"Almost six years."
"You are no longer a student, then. A scholar."
"There is no great distinction between the two."
"I suppose not," the goblin agreed, "but it means you are no shiny-faced schoolboy. You are beyond simple student pranks."
"I think I am," said Cornwall, "but I don't quite see your point…»
"The point is that Oswald saw you steal it and yet he let you go. Could he have known what you stole?"
"I would rather doubt it. I didn't know what it was myself until I saw it. I wasn't looking for it. I didn't even know that it existed. I noticed when I got the book down that there was something rather strange about the binding on the back cover.

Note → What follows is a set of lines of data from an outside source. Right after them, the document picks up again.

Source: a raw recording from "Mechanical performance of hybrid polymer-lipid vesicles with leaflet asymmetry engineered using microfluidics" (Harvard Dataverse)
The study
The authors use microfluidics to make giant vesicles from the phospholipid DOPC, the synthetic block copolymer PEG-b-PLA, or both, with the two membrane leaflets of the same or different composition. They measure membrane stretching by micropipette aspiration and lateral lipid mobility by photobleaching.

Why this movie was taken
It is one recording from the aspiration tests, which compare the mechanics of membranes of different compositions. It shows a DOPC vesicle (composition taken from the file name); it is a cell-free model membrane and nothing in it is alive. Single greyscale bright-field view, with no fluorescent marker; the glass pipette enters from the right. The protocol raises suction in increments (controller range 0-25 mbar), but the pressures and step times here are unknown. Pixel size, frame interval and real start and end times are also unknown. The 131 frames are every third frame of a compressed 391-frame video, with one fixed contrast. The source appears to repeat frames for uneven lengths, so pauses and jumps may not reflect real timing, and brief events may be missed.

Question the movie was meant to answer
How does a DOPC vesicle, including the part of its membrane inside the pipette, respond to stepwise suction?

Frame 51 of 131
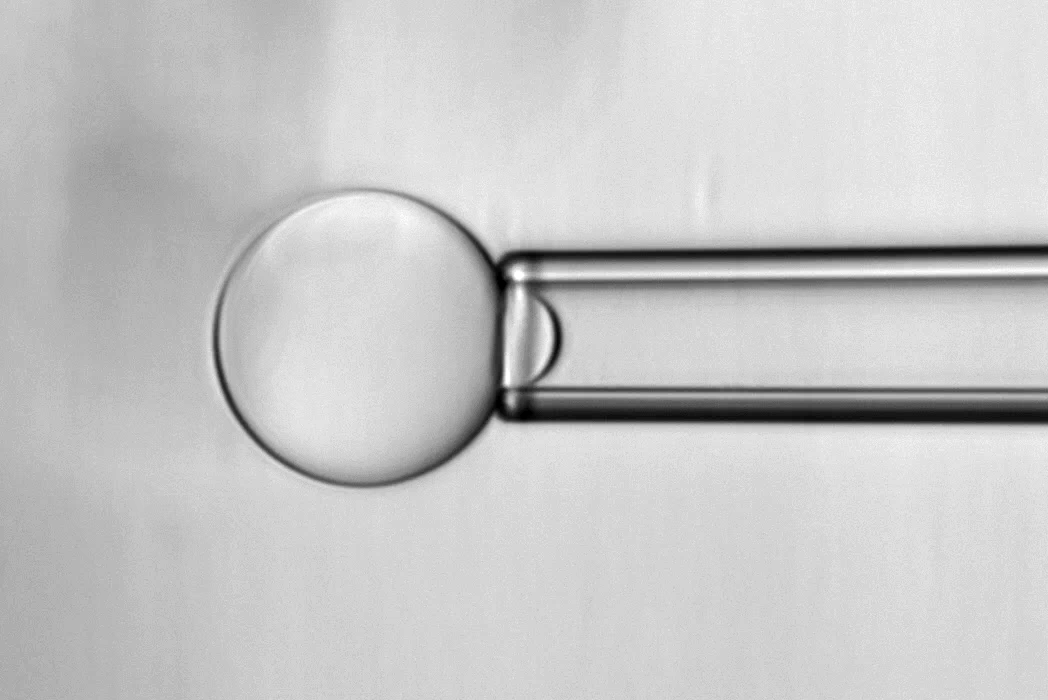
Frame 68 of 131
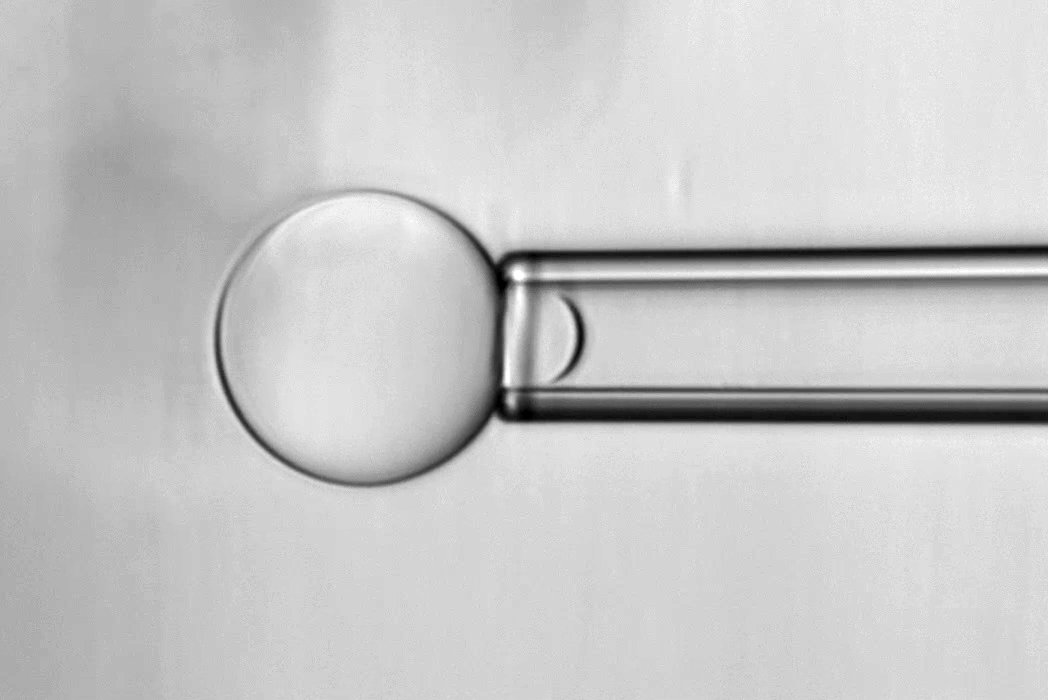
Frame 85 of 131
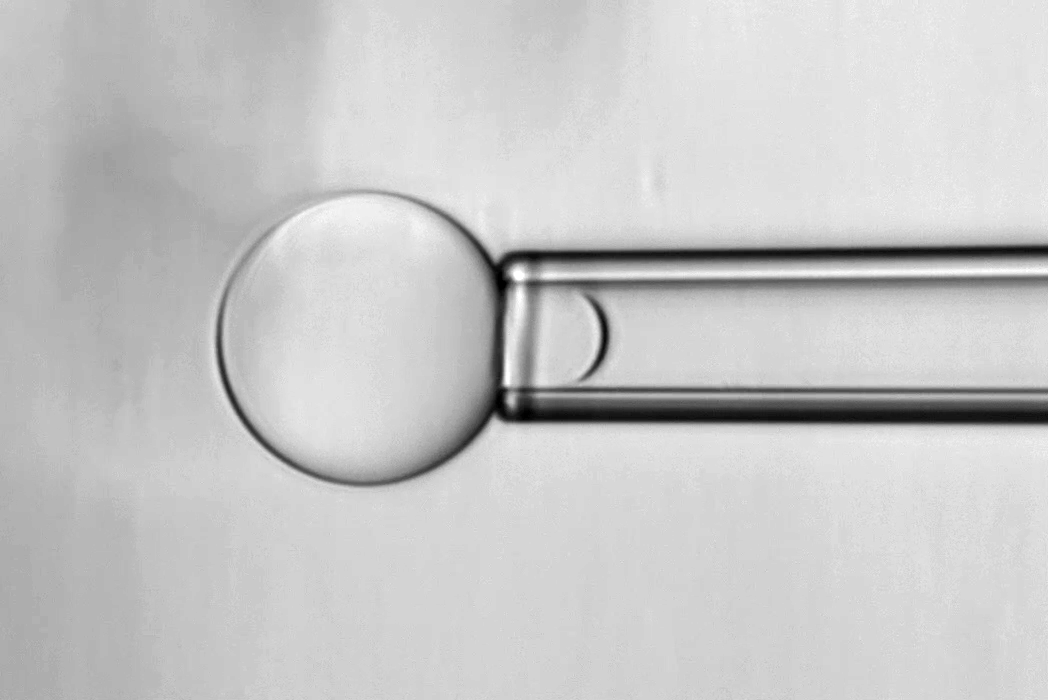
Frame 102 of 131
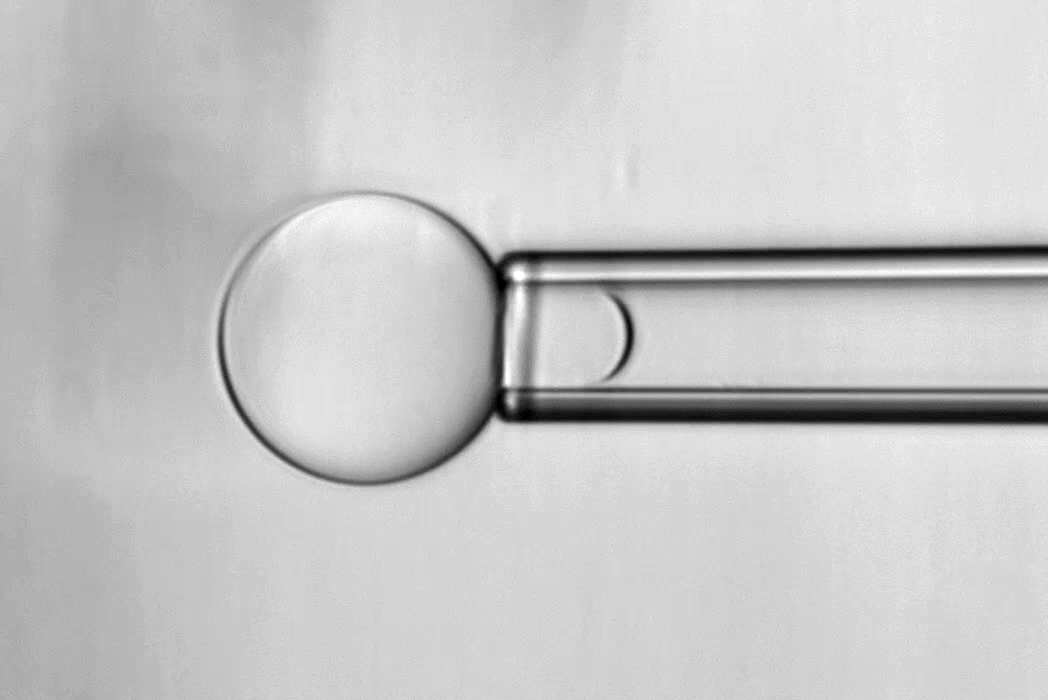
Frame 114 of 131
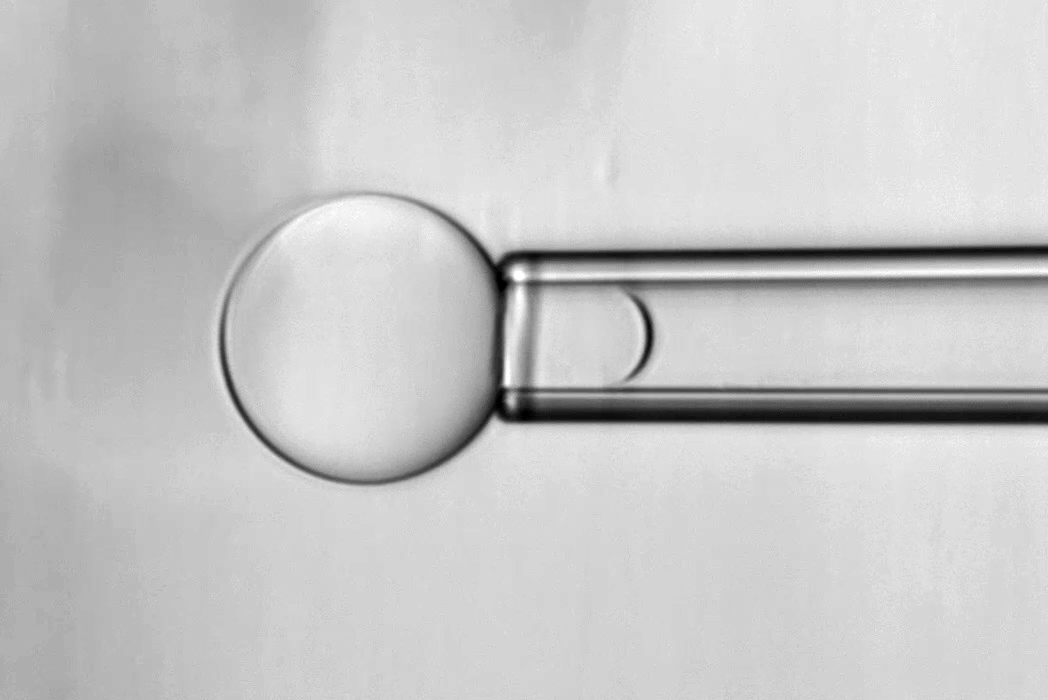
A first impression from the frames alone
Apparent area keeps growing at an even pace past the usual DOPC limit, without the slowing expected as undulations run out. Seen: from about frame 41 the tongue cap advances almost linearly with frame number. It shows no fast soft start and no late slowing, and the tongue is still intact at an apparent gain of about 6-8% (earlier notes, from image proportions). Established: smoothing of undulations yields area roughly as the logarithm of tension, so under a steady pressure rise it should slow down. Direct stretching yields area linearly, but fluid lipid bilayers usually lyse at a few percent. Inference: the linearity looks like stretching while the size looks too large for it. Candidates are an unusually tough or oil-bearing bilayer, a reserve that feeds area slowly, an error in apparent bore radius, or a pressure programme that happens to hide the curvature of the response. One test is available without new imaging. The bore radius is about a third of the body radius, and the controller range stops at 25 mbar, so the maximum possible tension scales only with real bore radius. If that maximum falls below the tension needed for 6-8% true stretch at a normal DOPC modulus, pure stretching is ruled out.

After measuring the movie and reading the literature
DOPC vesicle gains 8% area before bursting
In one recording labelled as DOPC, an artificial membrane bag under suction steadily gained about 8% apparent area (roughly 7-9%) before bursting, more than twice the stretch usually quoted for this lipid; smoothing of thermal ripples is too small to supply it, but unusual stretch and hidden membrane cannot be told apart.

The tests that would decide the cause cannot be run here: there is no pressure log, scale, unloading, prestressing or second DOPC vesicle. What follows rests on 1 of 1 DOPC vesicle and one rupture.

The tongue lengthens as described. Its tip is still until about frame 26, creeps until about frame 42, then moves at 1.36-1.42 px per frame (frames 51-82), rising to 1.66 just before lysis between frames 114 and 115. It never slows, but it is not exactly linear.

The size is real. The cap's curvature gives a bore of 54.3 px; assuming constant volume gives 52.8 px. Using the first, untuned value, volume drifts only 0.3%. Apparent area grows by about 8.3%, or 6.9% from frame 51, with ranges of 6.7-9.4% and 6.1-7.4%. A total near 5% needs a bore of 38-40 px. The body outline stays circular to about 0.4% and the bore widens by only about 0.5 px along the tongue.

Could processing have made this? Repeated, skipped and compressed frames could alter the apparent pace, so evenness in time is weak evidence. They cannot alter the start and end geometry. A single focal plane leaves depth untested, although the volume balance argues against a flattened body.

The reader's linear-versus-logarithmic contrast fails in size: at an assumed bending stiffness of 20 kT, undulations supply about 0.2% per e-fold of tension, too little for slowing to show and far too little to supply 8%.

Measurements against my elastic reading: a linear-elastic model with an assumed ramp (rms 0.081%) barely beats a straight line with an onset (0.096%) and loses to a quadratic (0.065%). Fitted to late frames only, it misses the early creep by up to 0.26% or more of about 1.6%. Emulsion-made POPC showed no effect of oil on modulus (PMC11365108). I therefore give a softened or more extensible membrane about 45% and hidden membrane about 38%. Ordinary DOPC would need about 21 mN/m; the 25 mbar limit excludes that only below a bore radius of about 10.5 um.

The only other movie, of unknown composition with visible buds, also does not slow, but accelerates strongly, with a rough gain of 11-13%. It is not a replicate.

Nearest known result: a compiled DOPC maximum dilation of 3.2% (PMC4548244). Left as new is one vesicle at about 8%. The abstract calls the lipid leaflet stretchable; the unread paper may already plot this strain. Unloading before lysis and pulling again would separate a spent reservoir from a soft membrane.

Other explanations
Reservoir feeding area (submicron buds, tubes, folds, extra lamellae, lipid/oil pocket): about 38%. For: gain exceeds usual DOPC lysis; no prestressing seen; the early creep and late acceleration are not predicted by the simple elastic ramp; the other movie has buds and gains more. Against: no reservoir visible; even uptake. Bright field cannot show submicron tubes.
Full stretch of ordinary DOPC: about 8%. Needs about 21 mN/m at K_A 250, so bore radius at least 10.5 um and body radius at least 29 um at 25 mbar. Without a scale it is not excluded by the pressure ceiling, but is far above common DOPC lysis tension (about 10 mN/m, established knowledge).
Bore-radius, refraction or taper error: under 3%.
Slack from a flattened, settled body: about 3%. Rounding would shrink the outline more than the tongue volume requires; measured shrinkage is slightly less (52.8 vs 54.3 px). Depth was not imaged.
Pure undulation smoothing: under 1%.
Mislabelled or polymer-bearing vesicle: about 3%, untestable here.

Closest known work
Nearest: PMC4548244 (opened): compiled DOPC maximum dilation 0.032, K_A 310 mN/m (POPC 0.063). Same lipid and measure of extensibility; what is left as new is one DOPC-labelled vesicle reaching about 8% apparent gain with no slowing, cause unknown.
PMC11365108 (opened): POPC vesicles, electroformed or inverted emulsion, K_A about 250 mN/m, prestressed against area stored in nanostructures; oil had no detectable effect. Same method; different lipid and preparation, with a pressure record.
PMC8564416 (opened): nanotube reservoirs give large elastic-looking stretch; ordinary lipid membranes rupture at under 2-4%. A reservoir can mimic elasticity; that system is multicomponent.
PMC4813965 (opened): polymer vesicles; cites lipid critical strain of at most 0.05 and the usual strain formula.
PMC9040846 (opened): rupture-tension review; no 8% DOPC case in the passages read.
PMC9814093, PMC6081385: abstracts only.

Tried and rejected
Bore-radius, taper and outline-shape errors: too small.
Late slowing as a discriminator: the expected log term is only 0.28% over frames 51-114, rms 0.081 vs 0.071 (a=0.2%, ramp start frame 30); its absence is uninformative.
My claim that cap geometry explains the slow start: narrowed after the held-out test.
Suction steps: none resolved.
First tracker on the second movie lost the cap; replaced by a path search checked on the kymograph.
25 mbar ceiling: undecidable without scale.

It seemed too thick. It gave beneath one's fingers, as if something might be hidden there, between the binding and the board."
"If it was so noticeable," asked the goblin, "how is it that no one else had found it? How about another chunk of cheese?"
Cornwall cut another slice of cheese and gave it to him. "I think there is an easy answer to your question. I imagine I may have been the first one in a century or more who had taken down that book."
"An obscure tome," said the goblin. 'There are many such. Would you mind telling me what it was?"
"An old traveler's tale," said Cornwall. "Written many years ago, several hundred years ago. In very ancient script. Some monk of long ago made it a thing of beauty when he copied it, with intricate and colorful initial letters and pretty conceits in the margins. But if you ask me, it was a waste of time. By and large, it is a pack of lies."
"Then why did you go looking for it?"
"Sometimes from many falsehoods one may garner certain truths. I was looking for the mention of one specific thing."
"And you found it?"
"Not in the book," said Cornwall. "In the hidden manuscript. I'm inclined to think the book is the original copy of the tale. Perhaps the only one. It is not the sort of thing that would have been copied extensively. The old monk in the scriptorium probably worked from the traveler's own writings, copying it in style, making it a splendid book that one might be rightly proud of."